Reversal of current blockade through multiple trap correlations

TL;DR

This paper reports room-temperature observations of complex trap interactions in 1-D nanotube transistors, revealing how multi-trap correlations can reverse current blockade, supported by a quantum transport model.

Contribution

It uncovers cooperative multi-trap interactions causing current blockade reversal in nanotube transistors, a novel insight into correlated charge dynamics.

Findings

Room-temperature RTS with high signal-to-noise ratio observed.

Evidence of cooperative multi-trap interactions causing current blockade reversal.
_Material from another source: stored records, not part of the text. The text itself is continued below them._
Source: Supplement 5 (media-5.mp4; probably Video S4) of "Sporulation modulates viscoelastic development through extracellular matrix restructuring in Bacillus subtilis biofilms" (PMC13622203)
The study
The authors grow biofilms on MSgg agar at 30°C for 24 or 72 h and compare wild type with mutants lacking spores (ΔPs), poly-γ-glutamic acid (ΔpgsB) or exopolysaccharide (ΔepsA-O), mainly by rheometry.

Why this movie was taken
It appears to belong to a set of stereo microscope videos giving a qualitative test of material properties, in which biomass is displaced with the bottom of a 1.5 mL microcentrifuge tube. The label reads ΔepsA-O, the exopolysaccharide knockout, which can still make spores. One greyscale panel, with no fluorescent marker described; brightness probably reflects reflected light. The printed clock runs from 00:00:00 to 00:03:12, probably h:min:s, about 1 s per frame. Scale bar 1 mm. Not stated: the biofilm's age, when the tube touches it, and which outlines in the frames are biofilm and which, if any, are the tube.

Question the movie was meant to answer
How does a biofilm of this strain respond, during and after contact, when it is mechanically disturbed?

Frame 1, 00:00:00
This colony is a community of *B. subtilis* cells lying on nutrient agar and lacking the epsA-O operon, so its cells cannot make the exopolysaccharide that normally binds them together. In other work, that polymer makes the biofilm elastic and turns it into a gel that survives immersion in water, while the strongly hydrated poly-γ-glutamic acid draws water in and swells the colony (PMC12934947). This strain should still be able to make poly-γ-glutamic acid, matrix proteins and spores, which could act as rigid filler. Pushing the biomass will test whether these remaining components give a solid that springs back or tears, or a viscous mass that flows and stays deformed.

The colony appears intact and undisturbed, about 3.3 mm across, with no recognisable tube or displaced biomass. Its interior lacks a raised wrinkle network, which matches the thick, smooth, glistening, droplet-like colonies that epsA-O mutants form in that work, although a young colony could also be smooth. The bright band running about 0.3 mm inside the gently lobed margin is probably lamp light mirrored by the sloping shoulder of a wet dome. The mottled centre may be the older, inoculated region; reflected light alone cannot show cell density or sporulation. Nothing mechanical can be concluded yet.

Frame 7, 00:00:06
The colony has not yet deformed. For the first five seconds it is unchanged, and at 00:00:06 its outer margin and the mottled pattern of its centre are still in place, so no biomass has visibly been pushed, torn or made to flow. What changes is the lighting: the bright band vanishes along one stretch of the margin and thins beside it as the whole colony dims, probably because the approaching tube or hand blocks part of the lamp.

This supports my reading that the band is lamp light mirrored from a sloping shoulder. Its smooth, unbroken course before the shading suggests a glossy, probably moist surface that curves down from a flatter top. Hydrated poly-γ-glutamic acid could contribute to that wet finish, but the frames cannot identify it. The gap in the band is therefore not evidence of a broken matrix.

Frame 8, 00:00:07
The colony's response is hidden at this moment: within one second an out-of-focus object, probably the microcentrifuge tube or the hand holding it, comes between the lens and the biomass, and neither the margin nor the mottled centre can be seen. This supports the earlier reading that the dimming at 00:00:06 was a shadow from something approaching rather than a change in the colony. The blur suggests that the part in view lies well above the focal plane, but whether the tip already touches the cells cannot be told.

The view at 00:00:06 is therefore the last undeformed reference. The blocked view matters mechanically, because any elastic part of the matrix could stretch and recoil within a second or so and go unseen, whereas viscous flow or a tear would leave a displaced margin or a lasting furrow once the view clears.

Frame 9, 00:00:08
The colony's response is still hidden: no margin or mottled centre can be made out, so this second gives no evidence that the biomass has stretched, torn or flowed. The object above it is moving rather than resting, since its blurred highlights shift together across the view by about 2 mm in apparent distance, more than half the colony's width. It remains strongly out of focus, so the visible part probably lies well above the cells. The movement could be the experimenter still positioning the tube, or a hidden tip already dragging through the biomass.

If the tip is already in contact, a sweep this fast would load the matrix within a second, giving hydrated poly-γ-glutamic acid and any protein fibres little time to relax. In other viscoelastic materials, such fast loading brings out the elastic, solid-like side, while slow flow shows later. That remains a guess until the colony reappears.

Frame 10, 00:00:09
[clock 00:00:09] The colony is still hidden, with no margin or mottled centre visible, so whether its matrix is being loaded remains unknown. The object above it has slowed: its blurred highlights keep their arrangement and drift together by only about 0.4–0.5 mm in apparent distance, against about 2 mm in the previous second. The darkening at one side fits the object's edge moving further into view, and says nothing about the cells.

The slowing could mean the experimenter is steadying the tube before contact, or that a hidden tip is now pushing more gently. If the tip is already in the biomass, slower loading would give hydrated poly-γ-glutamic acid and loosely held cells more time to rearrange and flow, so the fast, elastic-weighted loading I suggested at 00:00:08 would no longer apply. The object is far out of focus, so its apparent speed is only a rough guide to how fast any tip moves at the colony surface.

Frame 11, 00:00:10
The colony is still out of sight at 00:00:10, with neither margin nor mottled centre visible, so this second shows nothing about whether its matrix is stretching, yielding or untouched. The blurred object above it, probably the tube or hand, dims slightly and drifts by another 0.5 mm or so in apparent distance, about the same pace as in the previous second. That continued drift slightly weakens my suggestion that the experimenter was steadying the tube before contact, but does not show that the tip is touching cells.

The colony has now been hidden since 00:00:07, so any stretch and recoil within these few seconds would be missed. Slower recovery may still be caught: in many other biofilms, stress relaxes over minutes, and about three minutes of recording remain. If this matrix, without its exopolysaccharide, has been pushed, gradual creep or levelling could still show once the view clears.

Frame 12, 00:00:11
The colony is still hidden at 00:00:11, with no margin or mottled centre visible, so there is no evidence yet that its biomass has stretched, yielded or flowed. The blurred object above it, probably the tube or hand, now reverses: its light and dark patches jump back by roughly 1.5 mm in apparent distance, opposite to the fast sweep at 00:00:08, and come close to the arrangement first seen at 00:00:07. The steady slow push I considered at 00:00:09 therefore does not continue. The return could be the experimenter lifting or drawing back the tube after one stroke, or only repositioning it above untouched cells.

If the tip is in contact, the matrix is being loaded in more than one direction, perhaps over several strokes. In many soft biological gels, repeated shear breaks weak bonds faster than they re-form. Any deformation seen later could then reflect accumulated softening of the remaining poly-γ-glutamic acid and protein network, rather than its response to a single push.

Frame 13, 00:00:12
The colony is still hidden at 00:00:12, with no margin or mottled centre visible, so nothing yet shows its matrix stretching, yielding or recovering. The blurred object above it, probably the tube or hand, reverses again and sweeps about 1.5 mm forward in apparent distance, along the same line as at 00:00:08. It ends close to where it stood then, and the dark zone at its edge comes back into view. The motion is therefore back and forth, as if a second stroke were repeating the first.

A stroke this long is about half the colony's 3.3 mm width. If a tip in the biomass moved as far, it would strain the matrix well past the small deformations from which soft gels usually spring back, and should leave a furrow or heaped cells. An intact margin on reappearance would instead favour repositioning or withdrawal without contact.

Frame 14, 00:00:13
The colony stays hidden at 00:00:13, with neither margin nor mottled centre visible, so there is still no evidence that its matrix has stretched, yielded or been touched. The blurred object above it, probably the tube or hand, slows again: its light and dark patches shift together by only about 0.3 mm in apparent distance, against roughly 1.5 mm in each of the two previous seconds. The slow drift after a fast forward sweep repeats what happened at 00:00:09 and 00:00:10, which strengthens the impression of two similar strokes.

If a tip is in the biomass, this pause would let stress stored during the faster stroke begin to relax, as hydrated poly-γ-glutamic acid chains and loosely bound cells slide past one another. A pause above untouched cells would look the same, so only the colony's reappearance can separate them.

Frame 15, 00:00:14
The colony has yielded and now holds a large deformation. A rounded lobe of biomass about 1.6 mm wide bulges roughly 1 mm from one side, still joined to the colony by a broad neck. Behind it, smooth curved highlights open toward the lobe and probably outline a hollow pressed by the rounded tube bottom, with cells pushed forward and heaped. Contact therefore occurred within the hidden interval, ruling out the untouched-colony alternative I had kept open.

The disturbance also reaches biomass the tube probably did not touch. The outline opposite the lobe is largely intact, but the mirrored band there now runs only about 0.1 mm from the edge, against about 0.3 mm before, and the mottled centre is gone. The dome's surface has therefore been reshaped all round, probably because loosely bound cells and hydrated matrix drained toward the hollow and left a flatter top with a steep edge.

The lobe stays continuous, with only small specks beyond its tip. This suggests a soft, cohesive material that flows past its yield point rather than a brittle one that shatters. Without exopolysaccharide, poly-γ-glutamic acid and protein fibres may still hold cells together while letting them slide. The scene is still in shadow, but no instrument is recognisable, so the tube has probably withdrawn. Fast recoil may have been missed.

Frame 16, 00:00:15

Quantum transport model explains strong correlations and potential variations.

Abstract

Current noise in electronic devices usually arises from uncorrelated charging events, with individual transitions resolved only at low temperatures. However, in 1-D nanotube-based transistors, we have observed random telegraph signal (RTS) with unprecedented signal-to-noise ratio at room temperature. In addition, we find evidence for cooperative multi-trap interactions that give rise to a characteristically terminated RTS: current blockade induced by one trap is found to fully reverse through electrostatic `passivation' by another. Our observations are well described by a robust quantum transport model that demonstrates how strong correlation and fast varying potentials can resolve energetically proximal states along a 1-D channel.